Jump to: navigation, search

The least-connection scheduling algorithm directs network connections to the server with the least number of established connections. This is one of the dynamic scheduling algorithms; because it needs to count the number of connections for each server dynamically to estimate its load. The load balancer records the connection number of each server, increases the connection number of a server when a new connection is dispatched to it, and decrease the connection number of a server when a connection finishs or timeouts.

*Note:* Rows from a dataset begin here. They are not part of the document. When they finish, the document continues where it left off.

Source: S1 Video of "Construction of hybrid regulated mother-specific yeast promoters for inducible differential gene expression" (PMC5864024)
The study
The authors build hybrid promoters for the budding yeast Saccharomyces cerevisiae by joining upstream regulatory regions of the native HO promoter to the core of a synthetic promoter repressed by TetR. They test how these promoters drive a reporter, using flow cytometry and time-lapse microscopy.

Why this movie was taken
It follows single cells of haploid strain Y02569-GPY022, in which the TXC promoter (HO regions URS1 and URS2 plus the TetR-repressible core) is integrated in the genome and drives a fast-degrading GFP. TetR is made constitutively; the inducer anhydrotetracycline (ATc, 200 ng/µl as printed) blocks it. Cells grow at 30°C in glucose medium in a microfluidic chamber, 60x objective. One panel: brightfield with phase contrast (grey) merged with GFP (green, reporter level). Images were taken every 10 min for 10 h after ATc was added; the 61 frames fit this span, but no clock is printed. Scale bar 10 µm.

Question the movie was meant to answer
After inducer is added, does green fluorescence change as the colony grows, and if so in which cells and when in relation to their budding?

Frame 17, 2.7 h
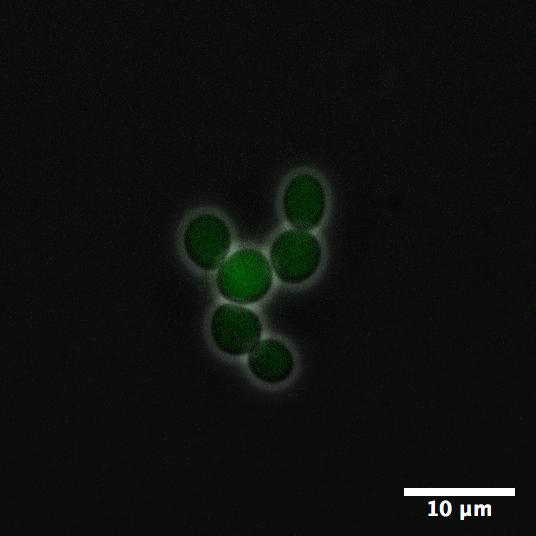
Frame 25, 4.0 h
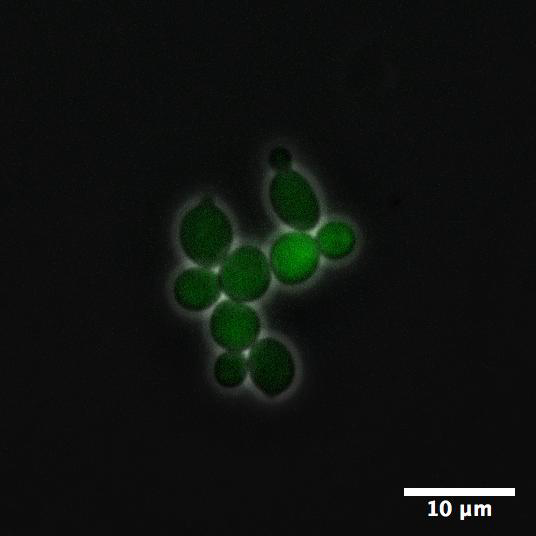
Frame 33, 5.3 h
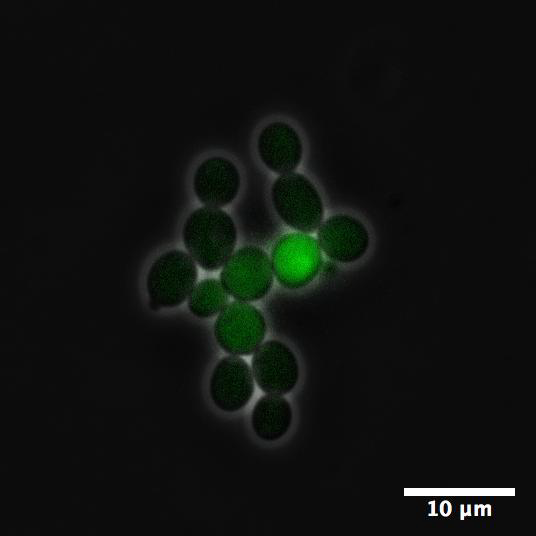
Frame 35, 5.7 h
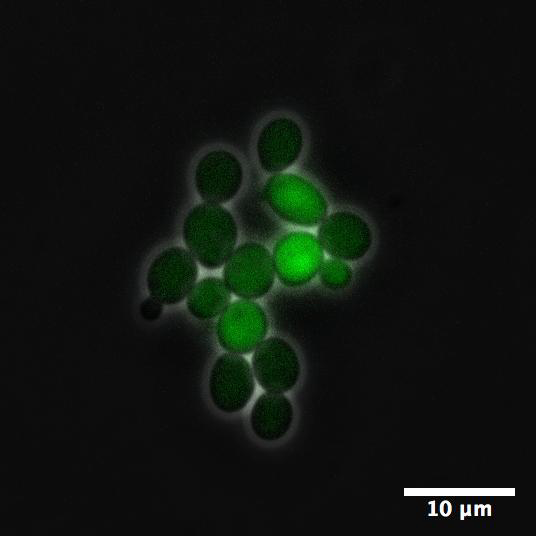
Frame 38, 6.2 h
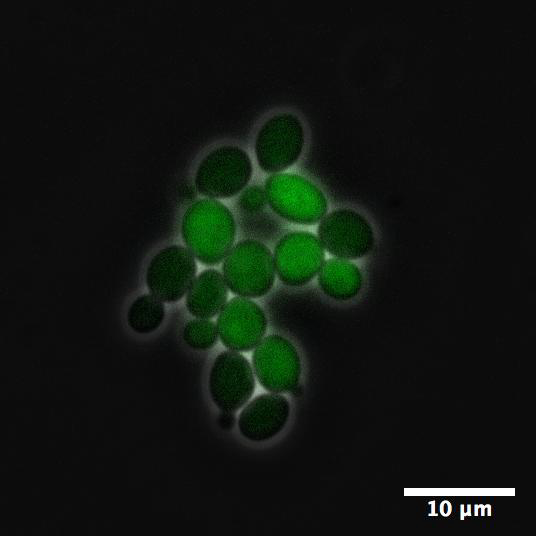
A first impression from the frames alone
Founder pulses shrink after the third round while younger mothers still fire strongly. Frames: the upper founder is brightest in its second and third rounds (3.0-3.7 h, 5.0-5.7 h), then moderate near 7.0 h and weak near 8.7 h. The middle founder is strong at 2.7 and 4.5 h, and then makes three weaker pulses. The lower founder is strongest near 5.7 h and weaker at 7.5 and 9.0-9.3 h. Meanwhile first daughters at 7.7-8.0 h and a granddaughter at 8.7 h are among the brightest cells. Pulses persist, so output falls more than occurrence does. Inference: replicative age, shorter G1 (the middle founder's weak fourth round followed a short interval), central crowding, bleaching or local medium could each explain it. The notes report variable height but not a decline common to all three founders.

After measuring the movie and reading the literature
Founder yeast flash dimmer after their second flash
All three starting yeast cells flash less green after their second counted flash, a fall the paper's own heat map already plots, but three cells in a movie whose brightness itself drifts and jumps cannot show whether cell age is the cause.

The promoter is built to fire once per cycle in cells that have already budded. The first reader saw the three starting cells flash less strongly later while younger mothers looked bright.

What cannot be tested should come first. The founders' ages are unknown, no constant second colour was filmed, and time, age and firing number rise together. The cause is therefore open.

The fall itself is real in 3 of 3 founders. Their raw pulse peaks are 85, 113, 82, 57; 140, 216, 119, 56; and 70, 112, 64, 60. Each is strongest at its second counted pulse. Once a resting-cell baseline is removed, the fourth pulse is below the first in only one founder, so the fall is mostly a fall from an unusually high second pulse.

The contrast with younger mothers is suggestive but unproven. Counting only pulses that finished before the film ended, founders lie below 5 of 6 late younger pulses, p = 0.083; with unfinished ones, p = 0.24. Among younger mothers, three of five rise from first to second pulse and two fall. Only one completed third pulse exists, and it falls. Founders also rise from first to second, so young cells that are one or two firings behind are not a matched control. I first counted all younger mothers as falling; that included unfinished pulses and is withdrawn.

The brightness scale also moves. Resting cells drift from about 30 to 10 units. All 11 tracked cells brighten at frame 34 and 11 of 15 at frame 61. A movie of another strain jumps at the same two frames and dims overall. Something shared by the recordings is inferred: lamp, focus, camera offset or medium. The first jump exaggerates the second pulse of two founders, but one founder had peaked before it. Measured relative to the resting baseline, late founder pulses are higher than early ones, so the size of the fall depends on the correction chosen. In the second movie, two founders also weaken by their third wave, within the general dimming.

Shorter G1 is contradicted in all three founders. Crowding fits only the central founder. Growth is too small, and the reporter's half-life of about 29 minutes argues against simple bleaching.

Fig 4B of the source paper already plots the founders' fall, scaled cell by cell and without comment. The nearest other paper opened, PMC7806131, gives native HO levels in mothers without successive rounds in the passages read.

Conclusion: a real, already plotted decline in three cells, of unproven cause and no firm evidence of ageing.

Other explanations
1. Output falls with number of firings, or with age (about 30%). For: 3 of 3 founders fall from pulse 2 to 3, as does cell 6 (1 of 1 completed young case); 2 of 2 S2 founders. Against: all 3 founders rise from pulse 1 to 2; fourth pulse below first in only 1 of 3; cell 9's second (19) is weaker than any founder pulse; regression on 27 pulses gives log peak on pulse number -0.11+-0.09 and on time -0.16+-0.07 per 10 frames, inseparable, and some of those 27 were cut by the film end. Founder ages unknown.
2. Shorter preceding G1 (<5%). Separation-to-bud times, read by eye +-1 frame from Fig 4B and S4 Fig: 4,6,5,6; 5,5,5,5; 5,5,5,6 frames for founders 1-3. Not shorter, 3 of 3.
3. Central crowding or local medium (about 10%). Only founder 1 is central (under 20 px); 2 and 3 lie at 41-62 px, overlapping cell 4 (55-70 px), which pulses at 111-114 raw. Medium untested.
4. Bleaching or display gain alone (about 5%). GFP falls with a half-life near 29 min, so protein is renewed; does not explain cell 10's late pulse.
5. Dilution by growth: founder area rises by at most about 24%; minor.

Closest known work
PMC5864024 (source, opened): nearest; same cells and the decline is plotted in Fig 4B. Left as new here: absolute heights on one scale, the comparison with younger mothers, and the brightness steps shared with S2 Video; none is a biological discovery.
PMC7806131 (opened at passages): native HO-GFP by single-cell time-lapse, as percentage ON and level in mothers and daughters; the passages read do not resolve successive rounds.
PMC3723585 (opened at passages): tetO promoters in single yeast vary with cell-cycle phase and in mRNA per cycle; supports ordinary variation, not age.
PMC7641740 (keyword look, no match).
Searches on HO output and age found nothing direct; a remembered paper on stochastic HO expression was not found and is untested.

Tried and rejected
'6 of 6 younger mothers fall': withdrawn, included pulses cut by the film end and omitted cell 10. S2's giant cell as a constant reference: too dim late. Automated segmentation for measurement: merges and missed cells, so tracked discs were used; cells 9 and 12 and the S2 founders were anchored by hand. Production estimate with fitted decay: late founders 71, 64, 75 against young 12-159, no difference. Contrast to baseline: late founders 4.6-4.8, higher than their own first pulses (0.9-2.8), i.e. a relative measure reverses the decline.

In the IPVS implementation, an extra condition was introduced in the least-connection scheduling to check if a server is available or not, because a server may be taken out of service for either masking server failure or system maintenance. The server weight zero indicates that this server is not available. The formal procedure of round-robin scheduling is as follows:

Supposing that there is a server set S = {S0, S1, ..., Sn-1},
W(Si) is the weight of server Si,
C(Si) is the current connection number of server Si,

for (m = 0; m < n; m++) {
    if (W(Sm) > 0) {
        for (i = m+1; i < n; i++) {
            if (W(Si) <= 0)
            if (C(Si) < C(Sm))
                m = i;
        return Sm;
return NULL;

For a IPVS cluster that has a collection of servers with similar performance, least-connection scheduling is good to smooth distribution when the load of requests vary a lot. The load balancer will direct requests to the real server with the fewest connections.

At a first glance it might seem that least-connection scheduling can also perform well even when there are servers of various processing capacities, because the faster server will get more network connections. In fact, it cannot perform very well because of the TCP's TIME_WAIT state. The TCP's TIME_WAIT is usually 2 minutes, during this 2 minutes a busy web site often receives thousands of connections, for example, the server A is twice as powerful as the server B, the server A is processing thousands of requests and keeping them in the TCP's TIME_WAIT state, but server B is crawling to get its thousands of connections finished. So, the least-connection scheduling cannot get load well balanced among servers with various processing capacities.